Work item: Go through the data below. Pull out every line that has the word "Source".

Supplied records:
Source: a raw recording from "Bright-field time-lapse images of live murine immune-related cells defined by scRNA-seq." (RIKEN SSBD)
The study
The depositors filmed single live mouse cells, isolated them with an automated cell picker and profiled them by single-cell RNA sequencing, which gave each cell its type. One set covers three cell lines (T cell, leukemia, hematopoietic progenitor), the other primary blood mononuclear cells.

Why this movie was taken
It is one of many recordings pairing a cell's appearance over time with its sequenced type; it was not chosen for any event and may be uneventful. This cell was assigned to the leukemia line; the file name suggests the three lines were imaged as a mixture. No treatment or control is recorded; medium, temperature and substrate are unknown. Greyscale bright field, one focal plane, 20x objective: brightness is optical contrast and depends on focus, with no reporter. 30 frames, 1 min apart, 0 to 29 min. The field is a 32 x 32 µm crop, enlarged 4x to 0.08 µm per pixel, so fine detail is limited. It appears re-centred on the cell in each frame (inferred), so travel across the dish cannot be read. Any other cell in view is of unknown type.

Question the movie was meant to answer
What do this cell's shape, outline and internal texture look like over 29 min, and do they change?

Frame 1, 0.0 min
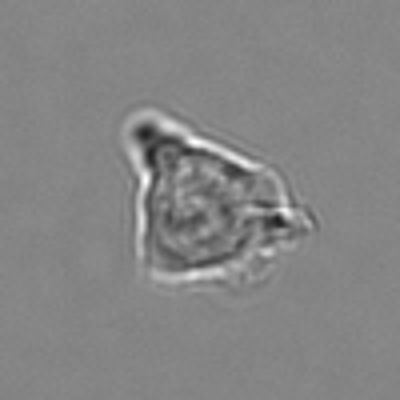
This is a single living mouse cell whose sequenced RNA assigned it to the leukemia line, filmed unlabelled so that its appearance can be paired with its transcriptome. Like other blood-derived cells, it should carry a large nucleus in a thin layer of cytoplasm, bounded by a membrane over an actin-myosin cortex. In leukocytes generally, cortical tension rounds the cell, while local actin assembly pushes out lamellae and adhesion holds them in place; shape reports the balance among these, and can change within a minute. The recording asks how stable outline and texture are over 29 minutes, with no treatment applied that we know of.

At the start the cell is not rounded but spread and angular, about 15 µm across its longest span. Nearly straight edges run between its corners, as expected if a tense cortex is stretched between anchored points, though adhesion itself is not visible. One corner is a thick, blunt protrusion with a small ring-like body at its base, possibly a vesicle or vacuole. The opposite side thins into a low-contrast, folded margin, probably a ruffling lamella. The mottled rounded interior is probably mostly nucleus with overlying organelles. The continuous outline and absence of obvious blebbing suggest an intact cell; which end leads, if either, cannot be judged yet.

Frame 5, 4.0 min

==

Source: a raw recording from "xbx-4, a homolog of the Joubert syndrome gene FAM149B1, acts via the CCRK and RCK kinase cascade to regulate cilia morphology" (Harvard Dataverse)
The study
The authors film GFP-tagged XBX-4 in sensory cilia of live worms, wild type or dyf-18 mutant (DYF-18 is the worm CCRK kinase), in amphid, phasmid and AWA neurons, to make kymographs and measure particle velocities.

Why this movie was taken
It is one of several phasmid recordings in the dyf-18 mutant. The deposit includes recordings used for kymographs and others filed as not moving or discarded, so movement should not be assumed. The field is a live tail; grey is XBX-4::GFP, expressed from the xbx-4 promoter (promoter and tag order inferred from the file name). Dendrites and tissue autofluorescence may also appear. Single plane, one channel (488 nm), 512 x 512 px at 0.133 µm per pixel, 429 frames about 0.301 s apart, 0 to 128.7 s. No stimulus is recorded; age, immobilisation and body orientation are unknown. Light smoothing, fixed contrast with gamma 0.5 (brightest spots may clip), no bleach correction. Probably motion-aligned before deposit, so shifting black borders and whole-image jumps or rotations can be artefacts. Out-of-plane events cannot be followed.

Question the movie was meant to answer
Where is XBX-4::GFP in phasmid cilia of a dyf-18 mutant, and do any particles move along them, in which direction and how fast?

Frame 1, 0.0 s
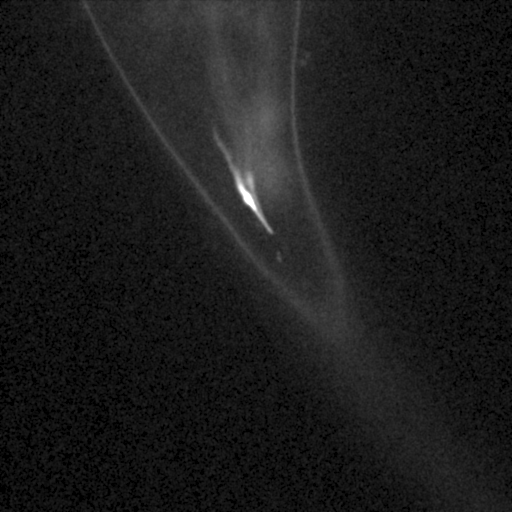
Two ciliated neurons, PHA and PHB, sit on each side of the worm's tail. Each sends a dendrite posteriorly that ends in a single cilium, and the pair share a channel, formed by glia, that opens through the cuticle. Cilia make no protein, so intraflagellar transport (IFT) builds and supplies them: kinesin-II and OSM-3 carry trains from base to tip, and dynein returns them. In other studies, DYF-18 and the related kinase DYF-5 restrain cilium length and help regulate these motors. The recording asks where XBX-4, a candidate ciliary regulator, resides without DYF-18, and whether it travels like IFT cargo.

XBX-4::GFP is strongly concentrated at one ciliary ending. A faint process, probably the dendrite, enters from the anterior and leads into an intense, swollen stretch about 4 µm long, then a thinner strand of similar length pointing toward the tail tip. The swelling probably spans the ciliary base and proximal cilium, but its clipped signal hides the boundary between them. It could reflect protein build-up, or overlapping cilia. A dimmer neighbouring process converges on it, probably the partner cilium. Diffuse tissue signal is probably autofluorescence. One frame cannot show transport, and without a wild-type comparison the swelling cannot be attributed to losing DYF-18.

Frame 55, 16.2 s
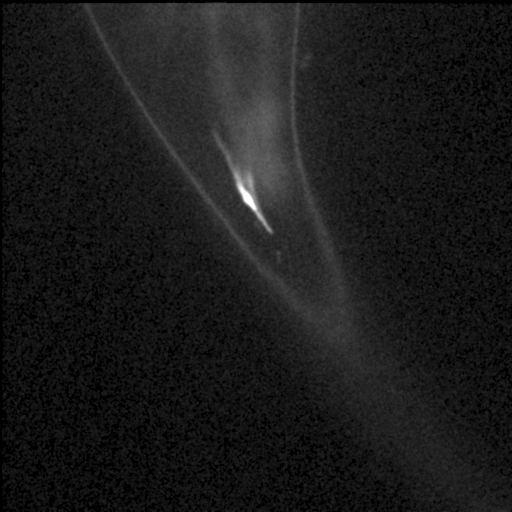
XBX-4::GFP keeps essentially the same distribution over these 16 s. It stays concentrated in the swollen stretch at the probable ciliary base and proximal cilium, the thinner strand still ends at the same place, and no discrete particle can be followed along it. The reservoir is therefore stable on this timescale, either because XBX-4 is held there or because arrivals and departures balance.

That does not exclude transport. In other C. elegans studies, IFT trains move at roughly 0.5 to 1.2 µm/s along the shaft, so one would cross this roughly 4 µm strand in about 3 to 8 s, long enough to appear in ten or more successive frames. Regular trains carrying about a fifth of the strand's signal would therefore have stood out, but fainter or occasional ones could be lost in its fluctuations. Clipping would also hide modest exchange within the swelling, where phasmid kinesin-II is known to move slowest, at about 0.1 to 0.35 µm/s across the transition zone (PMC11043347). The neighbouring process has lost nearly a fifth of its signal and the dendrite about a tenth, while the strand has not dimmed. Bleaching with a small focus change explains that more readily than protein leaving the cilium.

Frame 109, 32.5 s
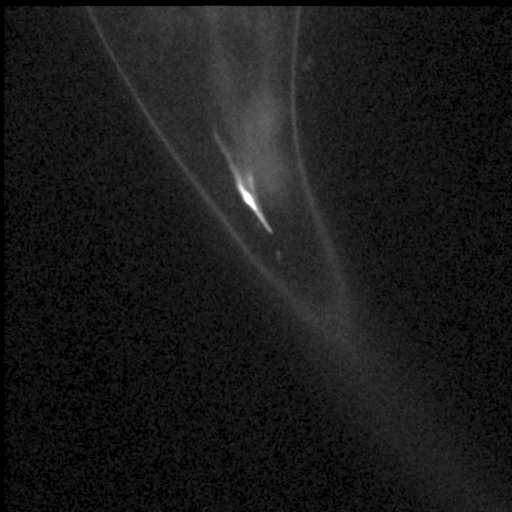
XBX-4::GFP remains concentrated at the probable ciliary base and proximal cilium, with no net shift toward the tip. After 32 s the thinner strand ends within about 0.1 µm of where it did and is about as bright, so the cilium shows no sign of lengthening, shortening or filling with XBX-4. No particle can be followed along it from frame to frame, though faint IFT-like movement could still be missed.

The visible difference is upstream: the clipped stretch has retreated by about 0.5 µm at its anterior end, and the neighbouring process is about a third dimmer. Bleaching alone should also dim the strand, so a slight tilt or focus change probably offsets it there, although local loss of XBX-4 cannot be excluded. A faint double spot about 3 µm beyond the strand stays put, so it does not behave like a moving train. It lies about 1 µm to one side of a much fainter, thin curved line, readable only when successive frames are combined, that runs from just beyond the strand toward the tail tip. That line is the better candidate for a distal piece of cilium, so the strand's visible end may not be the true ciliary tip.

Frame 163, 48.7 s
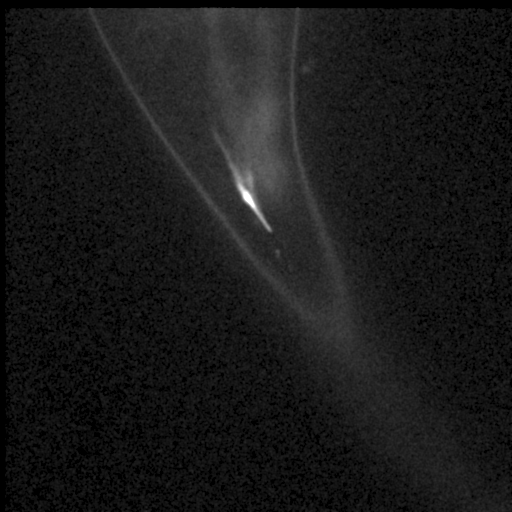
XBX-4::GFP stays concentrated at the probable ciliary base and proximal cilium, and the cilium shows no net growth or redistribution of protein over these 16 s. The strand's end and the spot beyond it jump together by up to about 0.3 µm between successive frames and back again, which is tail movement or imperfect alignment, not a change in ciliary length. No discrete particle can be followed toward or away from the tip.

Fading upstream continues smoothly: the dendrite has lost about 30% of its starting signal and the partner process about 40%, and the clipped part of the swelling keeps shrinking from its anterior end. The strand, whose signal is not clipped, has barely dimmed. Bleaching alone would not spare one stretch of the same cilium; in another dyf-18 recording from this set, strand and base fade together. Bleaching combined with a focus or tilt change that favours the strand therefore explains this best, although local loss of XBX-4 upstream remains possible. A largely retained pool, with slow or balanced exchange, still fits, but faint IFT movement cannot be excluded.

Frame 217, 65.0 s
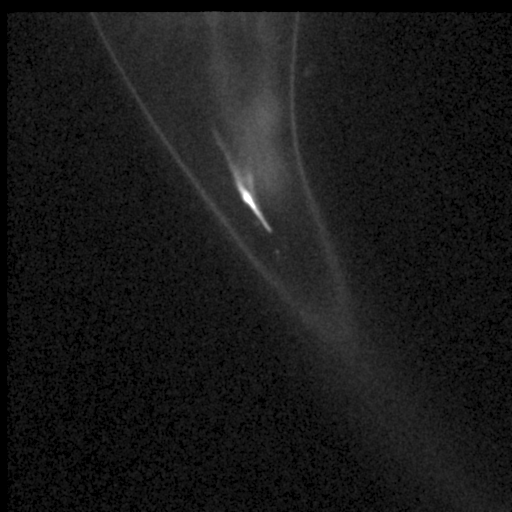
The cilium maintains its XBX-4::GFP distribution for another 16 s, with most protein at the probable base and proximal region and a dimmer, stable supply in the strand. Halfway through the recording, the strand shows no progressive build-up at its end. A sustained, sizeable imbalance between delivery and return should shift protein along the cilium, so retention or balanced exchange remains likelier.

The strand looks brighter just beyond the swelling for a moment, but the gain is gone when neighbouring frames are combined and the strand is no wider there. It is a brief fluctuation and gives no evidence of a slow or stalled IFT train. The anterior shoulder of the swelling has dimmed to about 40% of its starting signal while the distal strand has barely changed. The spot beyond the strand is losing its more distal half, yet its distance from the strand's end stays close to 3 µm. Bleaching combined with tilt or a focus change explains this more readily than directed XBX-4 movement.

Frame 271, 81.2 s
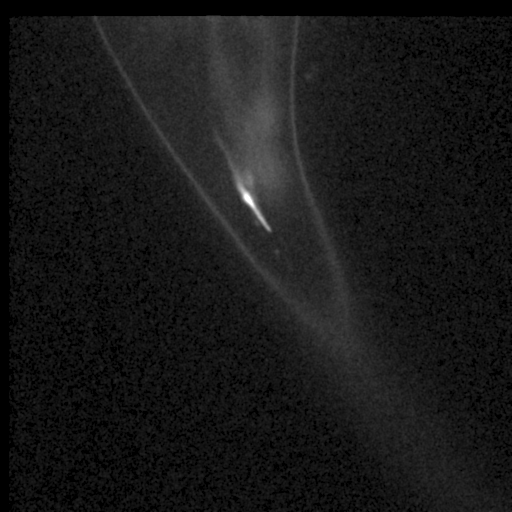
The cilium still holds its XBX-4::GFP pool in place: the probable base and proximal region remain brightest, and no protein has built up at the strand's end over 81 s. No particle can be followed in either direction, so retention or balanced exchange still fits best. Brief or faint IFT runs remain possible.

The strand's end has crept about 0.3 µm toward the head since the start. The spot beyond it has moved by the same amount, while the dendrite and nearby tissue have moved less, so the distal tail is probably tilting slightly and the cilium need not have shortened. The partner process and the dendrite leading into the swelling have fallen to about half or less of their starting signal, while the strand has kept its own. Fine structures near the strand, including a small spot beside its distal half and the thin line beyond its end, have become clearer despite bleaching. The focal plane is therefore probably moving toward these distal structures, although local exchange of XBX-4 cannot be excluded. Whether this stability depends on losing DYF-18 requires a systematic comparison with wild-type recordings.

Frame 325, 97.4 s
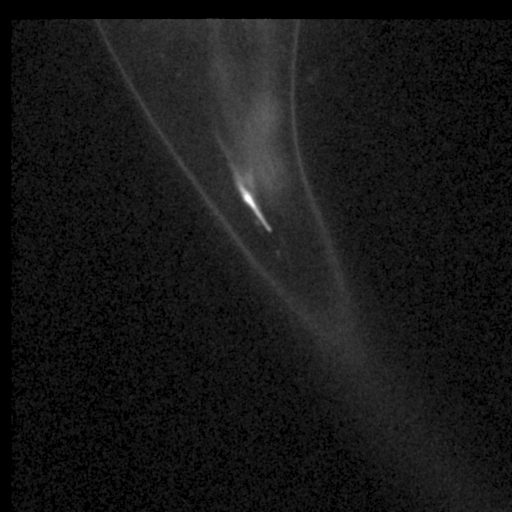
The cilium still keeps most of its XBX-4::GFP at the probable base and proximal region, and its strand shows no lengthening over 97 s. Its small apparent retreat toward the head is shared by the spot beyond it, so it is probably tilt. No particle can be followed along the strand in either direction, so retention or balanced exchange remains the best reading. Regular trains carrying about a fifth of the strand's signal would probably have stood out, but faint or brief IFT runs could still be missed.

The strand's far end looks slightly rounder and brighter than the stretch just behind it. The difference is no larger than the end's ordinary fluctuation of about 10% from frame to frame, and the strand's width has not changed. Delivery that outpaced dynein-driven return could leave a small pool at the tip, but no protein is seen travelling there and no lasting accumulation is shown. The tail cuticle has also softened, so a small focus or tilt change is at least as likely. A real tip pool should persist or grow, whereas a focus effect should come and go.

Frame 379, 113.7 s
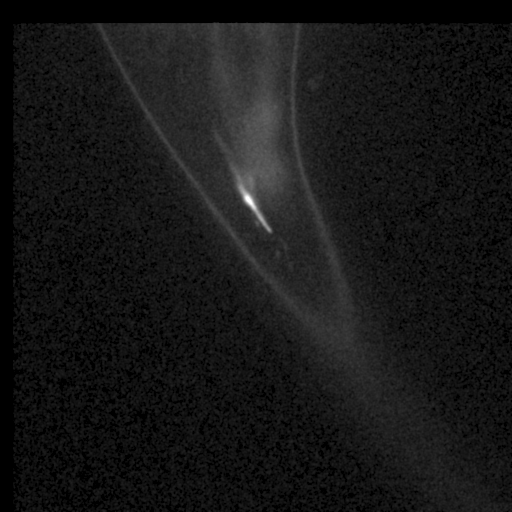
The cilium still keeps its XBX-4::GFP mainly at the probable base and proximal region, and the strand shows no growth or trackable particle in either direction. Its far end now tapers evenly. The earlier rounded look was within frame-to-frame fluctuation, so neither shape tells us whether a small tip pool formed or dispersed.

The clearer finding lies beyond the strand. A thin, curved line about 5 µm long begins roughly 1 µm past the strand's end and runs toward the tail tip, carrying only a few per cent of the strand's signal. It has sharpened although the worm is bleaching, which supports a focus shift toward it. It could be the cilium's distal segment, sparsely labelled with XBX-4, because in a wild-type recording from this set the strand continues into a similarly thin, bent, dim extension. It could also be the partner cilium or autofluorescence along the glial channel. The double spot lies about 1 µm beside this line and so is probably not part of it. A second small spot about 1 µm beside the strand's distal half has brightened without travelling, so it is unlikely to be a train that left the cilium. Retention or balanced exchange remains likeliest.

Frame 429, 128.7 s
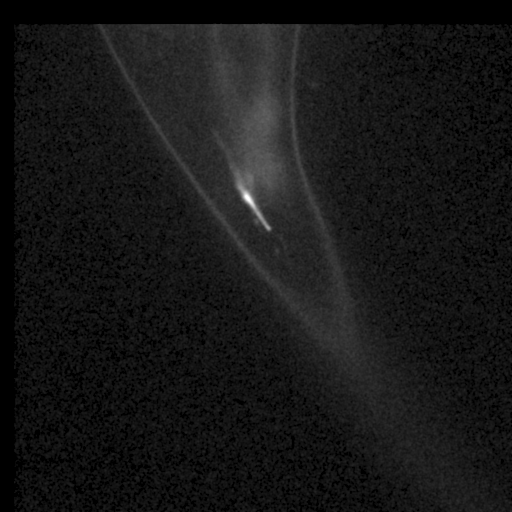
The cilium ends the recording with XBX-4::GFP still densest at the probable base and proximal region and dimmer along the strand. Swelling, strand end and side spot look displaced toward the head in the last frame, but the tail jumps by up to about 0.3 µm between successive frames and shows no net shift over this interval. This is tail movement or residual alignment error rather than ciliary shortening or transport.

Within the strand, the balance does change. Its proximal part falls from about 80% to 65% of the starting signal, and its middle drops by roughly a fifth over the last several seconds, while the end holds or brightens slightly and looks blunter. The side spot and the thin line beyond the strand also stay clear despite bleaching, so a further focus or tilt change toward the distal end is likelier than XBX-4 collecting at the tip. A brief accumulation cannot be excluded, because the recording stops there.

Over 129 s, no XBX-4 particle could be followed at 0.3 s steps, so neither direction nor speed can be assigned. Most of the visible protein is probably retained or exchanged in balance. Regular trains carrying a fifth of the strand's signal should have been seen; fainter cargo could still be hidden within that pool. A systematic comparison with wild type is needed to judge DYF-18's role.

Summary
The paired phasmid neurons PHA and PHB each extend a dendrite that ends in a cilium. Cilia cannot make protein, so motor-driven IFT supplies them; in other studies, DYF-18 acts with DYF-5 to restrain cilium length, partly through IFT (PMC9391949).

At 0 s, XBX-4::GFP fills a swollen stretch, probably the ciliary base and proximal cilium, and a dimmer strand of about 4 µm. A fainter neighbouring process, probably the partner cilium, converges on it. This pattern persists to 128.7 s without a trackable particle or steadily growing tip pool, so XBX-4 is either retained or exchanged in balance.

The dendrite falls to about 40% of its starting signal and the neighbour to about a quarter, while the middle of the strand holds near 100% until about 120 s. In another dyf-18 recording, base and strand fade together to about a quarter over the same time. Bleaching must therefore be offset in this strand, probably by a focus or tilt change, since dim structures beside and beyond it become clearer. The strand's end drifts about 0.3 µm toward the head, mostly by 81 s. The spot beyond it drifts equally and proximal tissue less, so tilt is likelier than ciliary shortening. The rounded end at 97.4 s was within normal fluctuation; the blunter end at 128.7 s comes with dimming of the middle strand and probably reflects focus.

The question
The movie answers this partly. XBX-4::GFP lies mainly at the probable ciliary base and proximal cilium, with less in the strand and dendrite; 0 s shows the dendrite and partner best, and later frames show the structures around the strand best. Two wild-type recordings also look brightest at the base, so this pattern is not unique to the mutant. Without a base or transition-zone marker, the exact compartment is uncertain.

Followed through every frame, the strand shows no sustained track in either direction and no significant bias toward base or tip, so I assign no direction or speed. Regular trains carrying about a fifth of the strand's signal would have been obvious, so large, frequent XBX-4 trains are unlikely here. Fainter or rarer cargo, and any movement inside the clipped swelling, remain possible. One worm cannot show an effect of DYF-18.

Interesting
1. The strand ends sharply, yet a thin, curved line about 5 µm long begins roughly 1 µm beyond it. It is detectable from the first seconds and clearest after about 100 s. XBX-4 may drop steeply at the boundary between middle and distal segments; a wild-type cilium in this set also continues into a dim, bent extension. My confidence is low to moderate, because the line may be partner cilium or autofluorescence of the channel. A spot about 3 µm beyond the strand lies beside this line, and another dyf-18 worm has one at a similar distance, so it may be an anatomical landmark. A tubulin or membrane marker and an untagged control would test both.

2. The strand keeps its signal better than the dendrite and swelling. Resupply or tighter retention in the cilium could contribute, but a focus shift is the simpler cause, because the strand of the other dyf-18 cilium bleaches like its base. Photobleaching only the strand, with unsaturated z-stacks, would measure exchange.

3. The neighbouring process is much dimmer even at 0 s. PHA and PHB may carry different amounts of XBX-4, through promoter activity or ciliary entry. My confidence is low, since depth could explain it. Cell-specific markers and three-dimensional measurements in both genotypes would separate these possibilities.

Exercise output:
Source: a raw recording from "Bright-field time-lapse images of live murine immune-related cells defined by scRNA-seq." (RIKEN SSBD)
Source: a raw recording from "xbx-4, a homolog of the Joubert syndrome gene FAM149B1, acts via the CCRK and RCK kinase cascade to regulate cilia morphology" (Harvard Dataverse)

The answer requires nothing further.